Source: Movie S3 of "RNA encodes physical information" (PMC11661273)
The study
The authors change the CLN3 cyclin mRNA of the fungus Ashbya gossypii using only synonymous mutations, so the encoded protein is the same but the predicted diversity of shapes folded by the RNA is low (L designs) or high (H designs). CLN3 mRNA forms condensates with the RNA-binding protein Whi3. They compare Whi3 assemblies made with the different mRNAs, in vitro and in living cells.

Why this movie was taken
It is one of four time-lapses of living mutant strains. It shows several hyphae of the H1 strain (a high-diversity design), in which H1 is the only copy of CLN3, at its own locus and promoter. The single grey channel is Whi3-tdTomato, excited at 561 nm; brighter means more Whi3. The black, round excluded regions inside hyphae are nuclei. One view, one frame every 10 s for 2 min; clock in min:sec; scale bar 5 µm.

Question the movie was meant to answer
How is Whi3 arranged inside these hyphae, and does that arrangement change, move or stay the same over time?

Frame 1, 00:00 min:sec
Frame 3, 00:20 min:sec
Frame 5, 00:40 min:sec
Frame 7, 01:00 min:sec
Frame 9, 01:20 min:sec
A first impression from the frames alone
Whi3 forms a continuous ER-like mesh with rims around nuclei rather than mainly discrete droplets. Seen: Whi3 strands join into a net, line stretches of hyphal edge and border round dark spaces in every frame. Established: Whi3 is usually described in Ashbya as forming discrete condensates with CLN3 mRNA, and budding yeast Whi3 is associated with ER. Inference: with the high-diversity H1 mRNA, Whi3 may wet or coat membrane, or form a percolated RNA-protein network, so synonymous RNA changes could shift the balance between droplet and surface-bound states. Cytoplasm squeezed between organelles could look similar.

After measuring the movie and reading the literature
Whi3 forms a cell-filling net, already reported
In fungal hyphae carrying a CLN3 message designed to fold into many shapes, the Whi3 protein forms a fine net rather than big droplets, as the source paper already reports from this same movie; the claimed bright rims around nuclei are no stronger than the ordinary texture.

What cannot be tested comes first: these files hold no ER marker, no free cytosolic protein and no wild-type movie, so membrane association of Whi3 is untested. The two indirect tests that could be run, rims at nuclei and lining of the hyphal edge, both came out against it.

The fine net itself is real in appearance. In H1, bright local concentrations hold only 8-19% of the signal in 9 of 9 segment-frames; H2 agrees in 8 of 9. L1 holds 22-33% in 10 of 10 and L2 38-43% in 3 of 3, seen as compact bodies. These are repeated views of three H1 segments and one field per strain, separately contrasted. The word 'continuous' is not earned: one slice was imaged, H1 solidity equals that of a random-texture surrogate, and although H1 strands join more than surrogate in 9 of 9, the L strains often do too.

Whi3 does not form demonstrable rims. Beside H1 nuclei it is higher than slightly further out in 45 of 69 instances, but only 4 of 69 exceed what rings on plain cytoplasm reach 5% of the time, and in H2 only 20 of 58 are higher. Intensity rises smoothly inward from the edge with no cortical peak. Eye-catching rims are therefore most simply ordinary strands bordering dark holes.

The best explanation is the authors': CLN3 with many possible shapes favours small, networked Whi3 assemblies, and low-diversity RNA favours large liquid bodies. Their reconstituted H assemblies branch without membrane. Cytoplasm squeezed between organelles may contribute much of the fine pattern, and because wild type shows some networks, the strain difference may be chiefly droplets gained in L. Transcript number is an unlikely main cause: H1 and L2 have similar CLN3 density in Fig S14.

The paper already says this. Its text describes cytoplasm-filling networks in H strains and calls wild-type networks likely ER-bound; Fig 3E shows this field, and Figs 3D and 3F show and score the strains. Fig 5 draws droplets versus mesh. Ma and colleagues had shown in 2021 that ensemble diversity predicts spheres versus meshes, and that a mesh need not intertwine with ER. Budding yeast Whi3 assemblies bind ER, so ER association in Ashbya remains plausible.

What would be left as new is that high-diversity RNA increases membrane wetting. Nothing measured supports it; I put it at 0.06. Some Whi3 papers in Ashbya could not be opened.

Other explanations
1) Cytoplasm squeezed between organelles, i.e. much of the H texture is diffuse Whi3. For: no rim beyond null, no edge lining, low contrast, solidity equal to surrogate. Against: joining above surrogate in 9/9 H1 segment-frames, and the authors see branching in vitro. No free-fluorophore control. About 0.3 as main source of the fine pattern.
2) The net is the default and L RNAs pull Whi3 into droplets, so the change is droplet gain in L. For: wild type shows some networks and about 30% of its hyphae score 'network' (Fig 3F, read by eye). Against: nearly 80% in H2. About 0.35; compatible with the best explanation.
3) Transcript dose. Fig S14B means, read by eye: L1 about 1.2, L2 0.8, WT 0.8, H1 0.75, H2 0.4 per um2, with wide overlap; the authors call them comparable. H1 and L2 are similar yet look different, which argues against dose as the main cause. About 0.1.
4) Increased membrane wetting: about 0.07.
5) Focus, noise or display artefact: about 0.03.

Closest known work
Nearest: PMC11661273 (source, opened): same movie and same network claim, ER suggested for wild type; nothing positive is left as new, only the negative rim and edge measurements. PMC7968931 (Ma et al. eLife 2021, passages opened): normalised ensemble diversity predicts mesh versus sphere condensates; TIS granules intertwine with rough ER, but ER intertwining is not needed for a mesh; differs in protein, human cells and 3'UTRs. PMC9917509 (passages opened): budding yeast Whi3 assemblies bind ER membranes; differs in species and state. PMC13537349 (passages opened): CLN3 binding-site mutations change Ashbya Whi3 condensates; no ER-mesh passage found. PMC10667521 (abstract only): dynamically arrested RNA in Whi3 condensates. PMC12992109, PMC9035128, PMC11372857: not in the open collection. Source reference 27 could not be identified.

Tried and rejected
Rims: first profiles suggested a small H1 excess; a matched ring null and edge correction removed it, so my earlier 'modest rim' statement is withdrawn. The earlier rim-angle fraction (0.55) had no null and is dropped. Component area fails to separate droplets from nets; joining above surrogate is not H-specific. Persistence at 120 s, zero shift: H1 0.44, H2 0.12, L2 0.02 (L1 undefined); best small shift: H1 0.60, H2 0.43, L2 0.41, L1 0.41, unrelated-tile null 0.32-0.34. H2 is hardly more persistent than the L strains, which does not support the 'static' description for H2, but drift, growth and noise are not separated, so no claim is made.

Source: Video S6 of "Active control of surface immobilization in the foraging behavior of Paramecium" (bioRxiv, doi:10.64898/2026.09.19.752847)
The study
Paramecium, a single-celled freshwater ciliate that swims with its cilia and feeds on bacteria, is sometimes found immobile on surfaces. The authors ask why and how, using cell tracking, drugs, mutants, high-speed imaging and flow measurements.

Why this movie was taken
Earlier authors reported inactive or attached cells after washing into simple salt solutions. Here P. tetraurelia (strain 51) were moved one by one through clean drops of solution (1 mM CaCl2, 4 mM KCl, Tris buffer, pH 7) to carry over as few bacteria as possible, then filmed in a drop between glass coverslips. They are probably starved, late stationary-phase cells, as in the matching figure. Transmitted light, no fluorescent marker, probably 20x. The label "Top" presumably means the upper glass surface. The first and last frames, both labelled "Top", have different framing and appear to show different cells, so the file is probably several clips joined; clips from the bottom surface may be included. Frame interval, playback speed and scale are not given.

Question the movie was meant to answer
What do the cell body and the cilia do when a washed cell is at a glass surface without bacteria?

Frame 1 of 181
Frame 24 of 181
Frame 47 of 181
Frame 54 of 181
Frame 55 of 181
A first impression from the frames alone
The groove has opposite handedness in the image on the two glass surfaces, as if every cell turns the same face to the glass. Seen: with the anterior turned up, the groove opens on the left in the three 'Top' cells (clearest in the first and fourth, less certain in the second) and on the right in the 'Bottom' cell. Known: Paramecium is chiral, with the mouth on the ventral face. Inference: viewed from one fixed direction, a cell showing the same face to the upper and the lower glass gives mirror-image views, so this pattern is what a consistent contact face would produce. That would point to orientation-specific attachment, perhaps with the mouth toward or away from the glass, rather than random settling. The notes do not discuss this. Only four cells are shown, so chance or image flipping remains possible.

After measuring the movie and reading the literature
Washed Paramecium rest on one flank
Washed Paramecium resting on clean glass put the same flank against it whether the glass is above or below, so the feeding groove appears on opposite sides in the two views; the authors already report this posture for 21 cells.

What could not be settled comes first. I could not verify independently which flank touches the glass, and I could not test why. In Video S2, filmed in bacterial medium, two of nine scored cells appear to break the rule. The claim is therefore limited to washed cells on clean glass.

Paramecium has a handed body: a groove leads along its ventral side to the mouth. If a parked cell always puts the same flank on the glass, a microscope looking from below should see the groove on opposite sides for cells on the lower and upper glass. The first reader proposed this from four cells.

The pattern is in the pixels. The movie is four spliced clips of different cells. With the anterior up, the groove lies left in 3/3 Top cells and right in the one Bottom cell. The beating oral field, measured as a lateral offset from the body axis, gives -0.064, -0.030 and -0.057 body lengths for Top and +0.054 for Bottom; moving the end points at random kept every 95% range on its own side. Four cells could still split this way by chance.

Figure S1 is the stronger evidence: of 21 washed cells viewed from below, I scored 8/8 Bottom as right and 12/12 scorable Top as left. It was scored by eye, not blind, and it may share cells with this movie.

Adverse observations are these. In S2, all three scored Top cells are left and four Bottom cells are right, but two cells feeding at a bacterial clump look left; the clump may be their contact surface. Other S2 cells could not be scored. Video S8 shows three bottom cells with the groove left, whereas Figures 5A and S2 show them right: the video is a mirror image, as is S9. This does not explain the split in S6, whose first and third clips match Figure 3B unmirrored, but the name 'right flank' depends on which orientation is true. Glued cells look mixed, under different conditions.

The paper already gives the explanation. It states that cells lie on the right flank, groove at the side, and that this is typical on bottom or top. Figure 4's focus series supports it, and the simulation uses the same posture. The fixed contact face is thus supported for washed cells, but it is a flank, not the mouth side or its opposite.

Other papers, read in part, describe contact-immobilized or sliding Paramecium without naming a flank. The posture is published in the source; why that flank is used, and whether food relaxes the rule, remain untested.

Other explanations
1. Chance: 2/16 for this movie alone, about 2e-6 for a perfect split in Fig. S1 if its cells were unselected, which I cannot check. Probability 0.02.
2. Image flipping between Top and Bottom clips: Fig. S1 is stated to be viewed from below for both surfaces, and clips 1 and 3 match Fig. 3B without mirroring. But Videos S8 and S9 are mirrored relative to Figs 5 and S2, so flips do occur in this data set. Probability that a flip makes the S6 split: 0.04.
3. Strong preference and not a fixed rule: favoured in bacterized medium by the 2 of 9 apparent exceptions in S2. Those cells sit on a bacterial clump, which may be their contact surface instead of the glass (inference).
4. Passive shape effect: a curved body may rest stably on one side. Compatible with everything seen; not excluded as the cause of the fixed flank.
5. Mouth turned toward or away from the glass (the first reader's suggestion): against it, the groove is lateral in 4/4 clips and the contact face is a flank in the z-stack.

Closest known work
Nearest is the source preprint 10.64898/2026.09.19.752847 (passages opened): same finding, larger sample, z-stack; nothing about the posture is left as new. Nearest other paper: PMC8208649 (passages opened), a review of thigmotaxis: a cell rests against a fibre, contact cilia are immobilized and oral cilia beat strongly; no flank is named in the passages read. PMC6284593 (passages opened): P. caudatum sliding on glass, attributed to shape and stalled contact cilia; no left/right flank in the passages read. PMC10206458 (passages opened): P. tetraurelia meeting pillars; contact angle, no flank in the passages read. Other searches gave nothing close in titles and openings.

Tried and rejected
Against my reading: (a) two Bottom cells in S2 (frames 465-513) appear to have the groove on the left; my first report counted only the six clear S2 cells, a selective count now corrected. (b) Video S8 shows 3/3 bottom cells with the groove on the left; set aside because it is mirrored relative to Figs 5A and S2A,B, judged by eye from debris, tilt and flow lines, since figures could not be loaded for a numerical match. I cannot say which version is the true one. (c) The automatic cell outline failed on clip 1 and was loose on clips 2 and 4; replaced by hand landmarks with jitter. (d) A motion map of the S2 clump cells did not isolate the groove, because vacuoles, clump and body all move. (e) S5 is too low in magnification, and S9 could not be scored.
+++
§ What is being asked
Go through the data above and find the lines with the word "inside". Copy each of those lines.

§ Solved problem
It is one of four time-lapses of living mutant strains. It shows several hyphae of the H1 strain (a high-diversity design), in which H1 is the only copy of CLN3, at its own locus and promoter. The single grey channel is Whi3-tdTomato, excited at 561 nm; brighter means more Whi3. The black, round excluded regions inside hyphae are nuclei. One view, one frame every 10 s for 2 min; clock in min:sec; scale bar 5 µm.
How is Whi3 arranged inside these hyphae, and does that arrangement change, move or stay the same over time?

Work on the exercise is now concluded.